4

In Agner Fog's "Optimizing software in C++" it is stated that union forces a variable to be stored in memory even in cases where it otherwise could have been stored in a register, which might have performance implications. (e.g. page 148)

I often see code that looks like this:

struct Vector {
    union {
        struct {
            float x, y, z, w;
        };
        float v[4];
    }
};

This can be quite convenient, but now I'm wondering if there might be potential performance hit. I wrote a small benchmark that compares Vector implementations with and without union and there where cases where the Vector without union apparently performed better, although I don't know how trust-worthy my benchmark is. (I compared three implementations: union; x, y, z, w; v[4]. For example, v[4] seemed to be slower when passed by value, although the structs all have the same size.)

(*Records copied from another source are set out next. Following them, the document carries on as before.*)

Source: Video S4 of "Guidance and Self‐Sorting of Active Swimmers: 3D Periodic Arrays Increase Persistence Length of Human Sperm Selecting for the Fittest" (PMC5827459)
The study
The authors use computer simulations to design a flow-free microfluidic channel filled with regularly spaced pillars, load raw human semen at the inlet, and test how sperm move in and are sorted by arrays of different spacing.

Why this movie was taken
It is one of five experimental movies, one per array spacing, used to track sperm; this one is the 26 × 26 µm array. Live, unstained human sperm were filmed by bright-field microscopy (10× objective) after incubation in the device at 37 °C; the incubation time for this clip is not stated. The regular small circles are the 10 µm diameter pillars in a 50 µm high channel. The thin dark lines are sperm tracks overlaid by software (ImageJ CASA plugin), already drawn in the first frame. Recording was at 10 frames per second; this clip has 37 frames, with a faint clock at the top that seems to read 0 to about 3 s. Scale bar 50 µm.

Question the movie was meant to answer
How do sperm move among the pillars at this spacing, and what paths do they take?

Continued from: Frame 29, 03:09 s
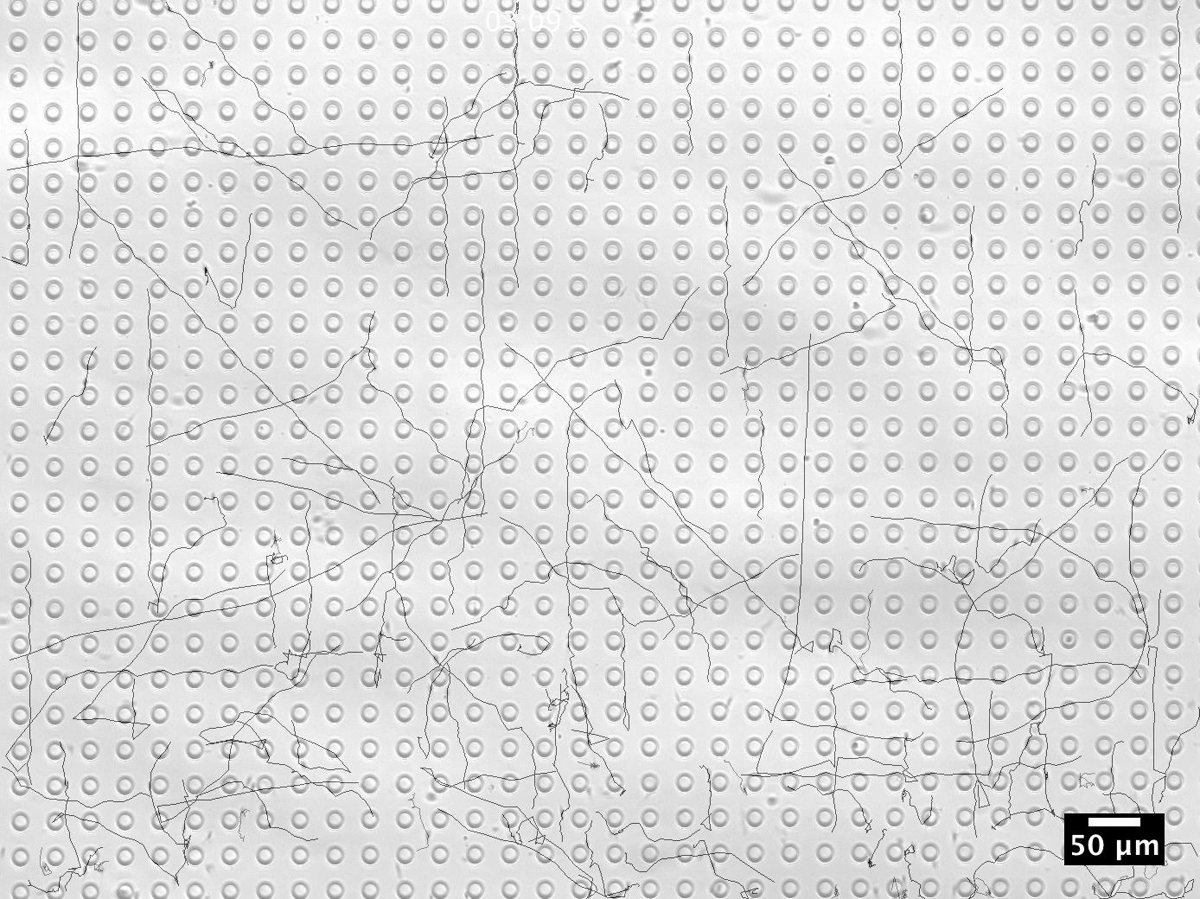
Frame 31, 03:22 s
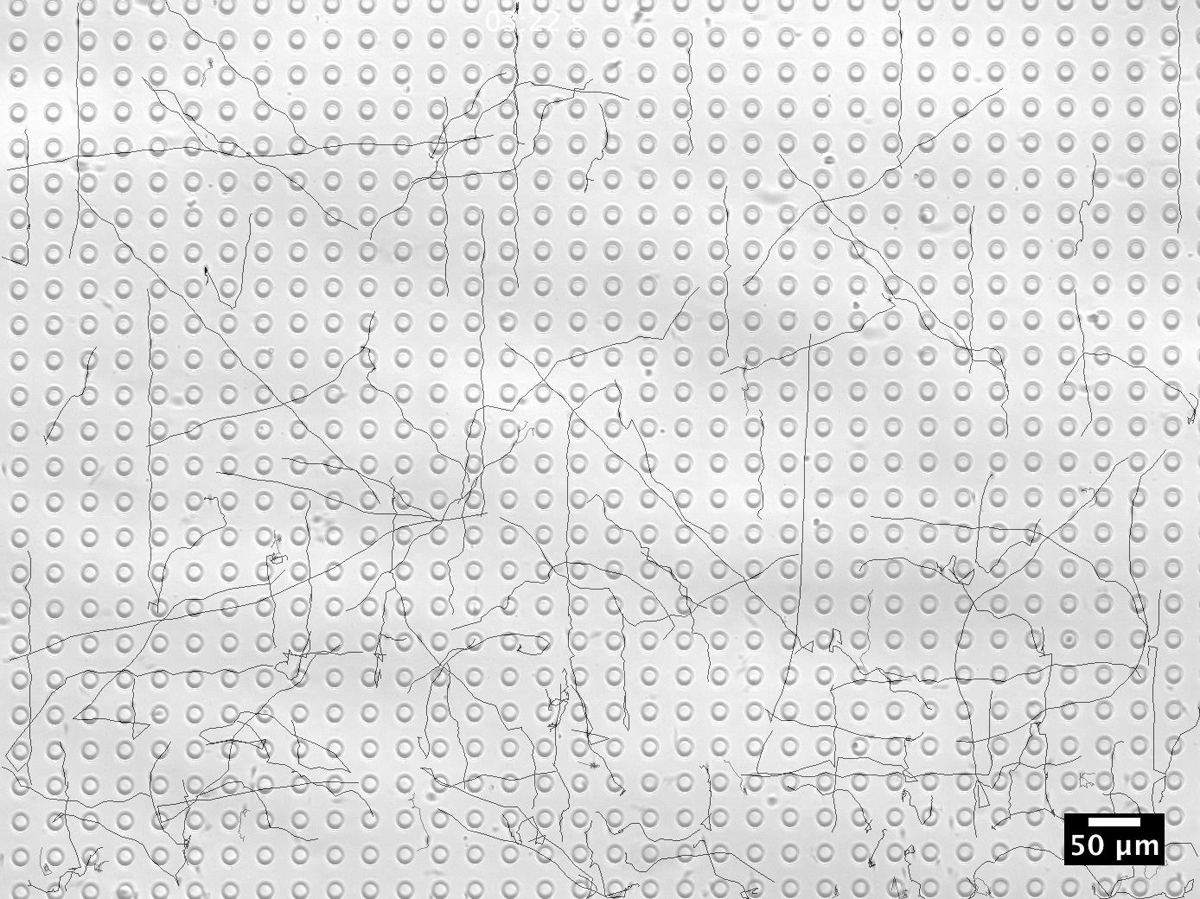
One fast sperm now crosses the left part of the array on an oblique course, its body lying along its direction of travel. It can be followed frame by frame at about 20 µm per 0.1 s, and its position and heading continue the diagonal course of the fast swimmer that entered from the sparse end about two seconds ago. It is therefore probably one cell that has covered hundreds of micrometres nearly straight through the lattice. About 200 µm/s is fast for a human sperm even with a following current, so the frame interval may also be longer than stated.

The sperm that had turned round a pillar tells the other half of the story: after gaining roughly 40 µm upstream it has stopped and no longer advances, its head still pointing against the probable current. Upstream progress near the pillars can evidently be lost as well as gained.

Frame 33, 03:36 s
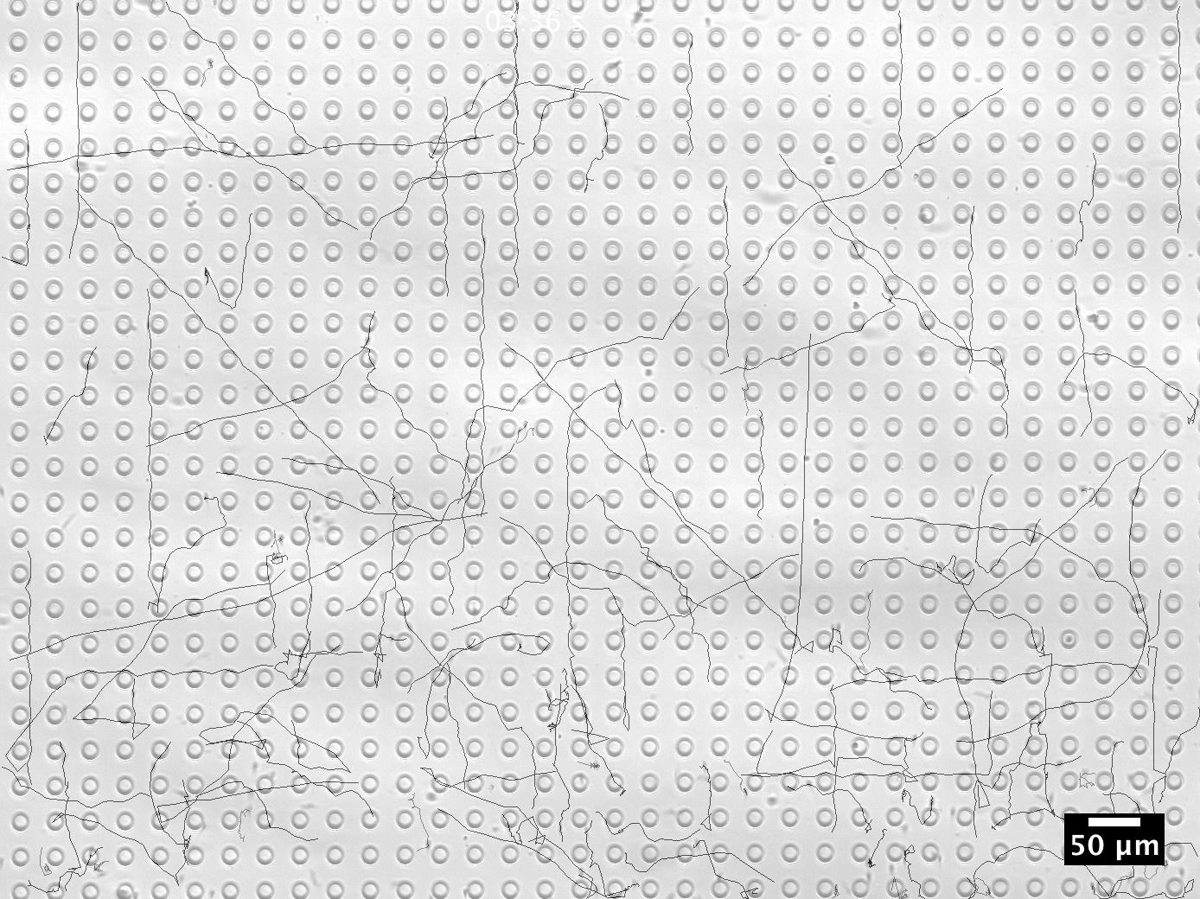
The fast oblique sperm passes between pillars on the left of the array and keeps its heading, travelling about 40 µm in 0.2 s, or roughly 200 µm/s. It thus crosses a lattice diagonal, about 37 µm, in each 0.2 s without slowing. The passage shows that posts at this spacing do not halt such a cell, although it may be swimming at a depth or distance where it barely feels them.

A second fast sperm, a few columns farther into the array, is also moving toward the crowded end and gradually bends toward the first cell's direction. The two are clearly separate. Nearby, a slow climber still works its way up beside its column and the station-holding sperm stays in place, so four cells within a small area show the range of behaviour at one moment.

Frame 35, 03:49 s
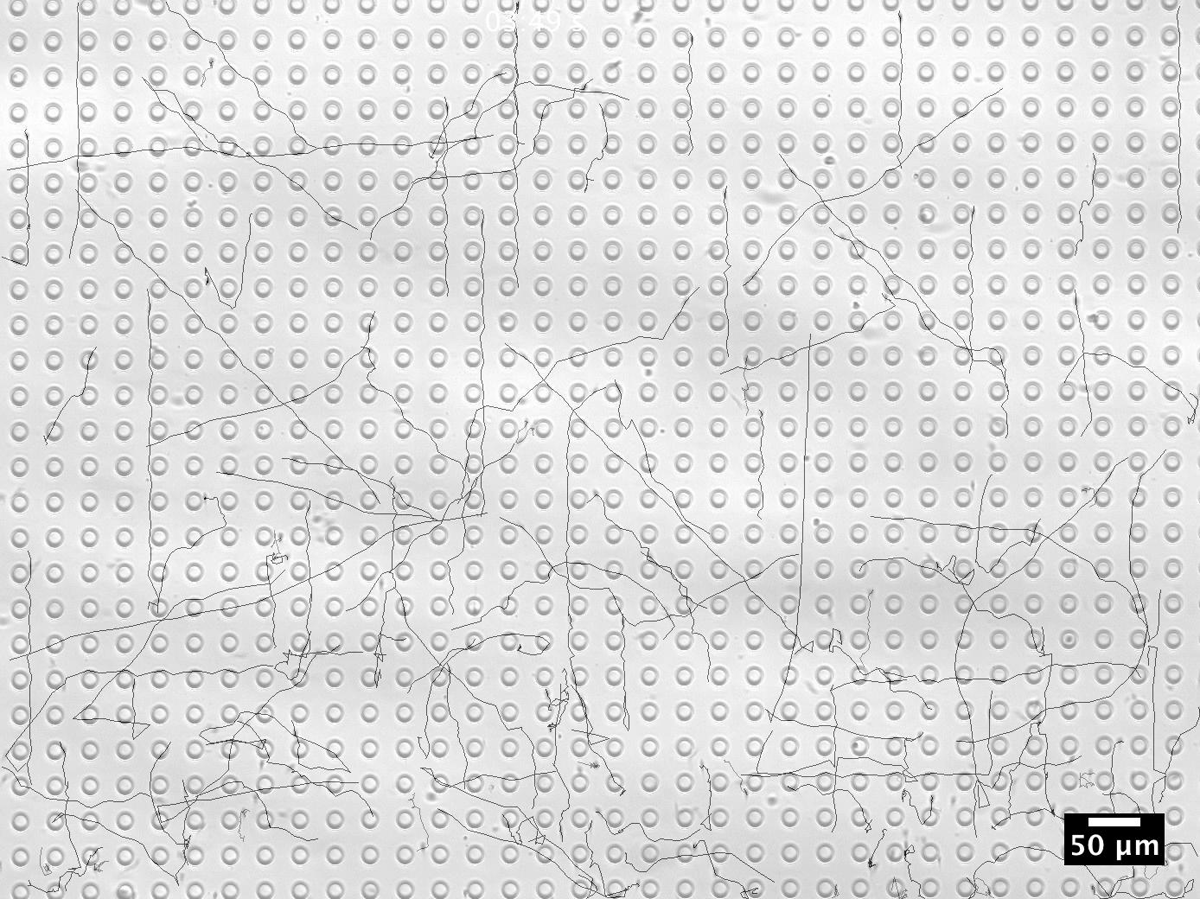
The fast oblique sperm has continued toward the edge of the array, now meeting the column where a slow sperm is climbing. The two images overlap for a moment, yet both carry on along their courses, so they probably pass at different depths or without a strong interaction. The second fast sperm keeps moving through the gaps behind it at a comparable speed. Each is followed from frame to frame, so no impossible jump between distant gaps is needed.

These crossings show that traffic in this channel runs both ways at once. Slow cells beside the posts make headway upstream while fast cells cross the same columns downstream. Because they use the same lanes without blocking each other, crowding seems unlikely to limit movement in this part of the array.

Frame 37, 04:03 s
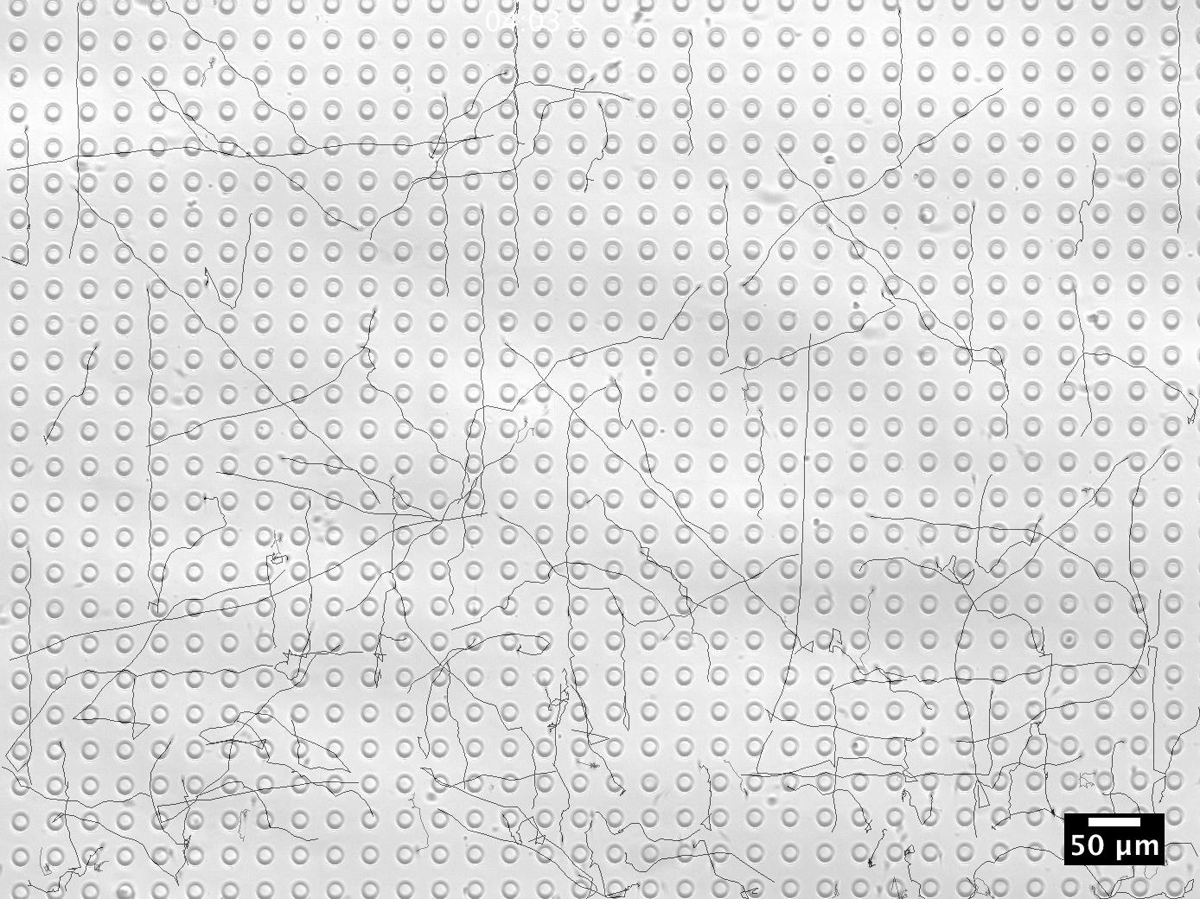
The fast oblique sperm reaches the edge of the field, ending a crossing of roughly half a millimetre in about 2.6 s, while the climber it passed continues upstream. The sperm that had turned round a pillar has slipped downstream again with its head still pointing upstream. The pale cluster has not moved and is non-progressing.

Over the whole movie, slow and fast sperm took opposite directions. Of the cells moving at 20 to 60 µm/s, 88 went upstream and 6 downstream; of those above 110 µm/s, 3 went upstream and 21 downstream. The climbers' heads skirted the pillars, usually about 6 µm from the column's midline. The pillars probably guide these cells by repeated close encounters, while a weak residual current probably sets which way they face and how fast they get on. A pillar-free channel and tracer particles would be needed to separate the two.

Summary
Human sperm swim by dynein-driven bending of a flagellum about 50 µm long. The array's 26 µm is probably the centre-to-centre distance, leaving gaps of about 16 µm that cells pass without squeezing.

Across about 4 s, many sperm could be followed. Slow ones, typically 30 to 50 µm/s, climbed pillar columns from the crowded toward the sparse end, heads weaving around successive posts, usually about 6 µm from the column's midline. Fast, blurred ones, up to about 200 µm/s if frames are 0.1 s apart, ran mostly the other way along columns and diagonals; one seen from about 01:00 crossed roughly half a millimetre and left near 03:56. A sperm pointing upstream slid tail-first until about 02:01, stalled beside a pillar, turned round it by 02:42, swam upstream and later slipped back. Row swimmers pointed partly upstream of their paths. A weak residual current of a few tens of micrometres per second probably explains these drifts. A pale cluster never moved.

My question now is, whether this is something that people consider when writing actual production code? Do you know of cases where it was decided against unions specifically for this reason?

B_old
  • 1,141
  • 3
  • 12
  • 26
  • 1
    I won't consider it unless I've got a serious performance issue, profiled my code, corrected everything else, and finally pinpointed this realllllly specific point by examining the assembly produced by my compiler. – YSC Mar 03 '17 at 14:52
  • 4
    There is no reason why a `union` cannot be stored in a register besides compilers being bad at optimizing, but that rarely happens in such trivial cases. Also the union you are showing is useless without invoking UB. I would consider getting a different [book](https://stackoverflow.com/questions/388242/the-definitive-c-book-guide-and-list/388282). – nwp Mar 03 '17 at 14:53
  • 5
    From [cppreferene.com](http://en.cppreference.com/w/cpp/language/union#Explanation) : *"It's undefined behavior to read from the member of the union that wasn't most recently written. Many compilers implement, as a non-standard language extension, the ability to read inactive members of a union."* – François Andrieux Mar 03 '17 at 14:54
  • In Agner Fog's "Optimizing software in C++", the mentioned content is not on page 148 but on page 153. Maybe he updated the book? – jg6 Jun 11 '20 at 18:50

2 Answers2

1

It appears the goal is to provide friendly names for elements of a vector type, and union is not the best way to do that. Comments have pointed out the undefined behavior already, and even if it works its a form of aliasing which limits optimization opportunities.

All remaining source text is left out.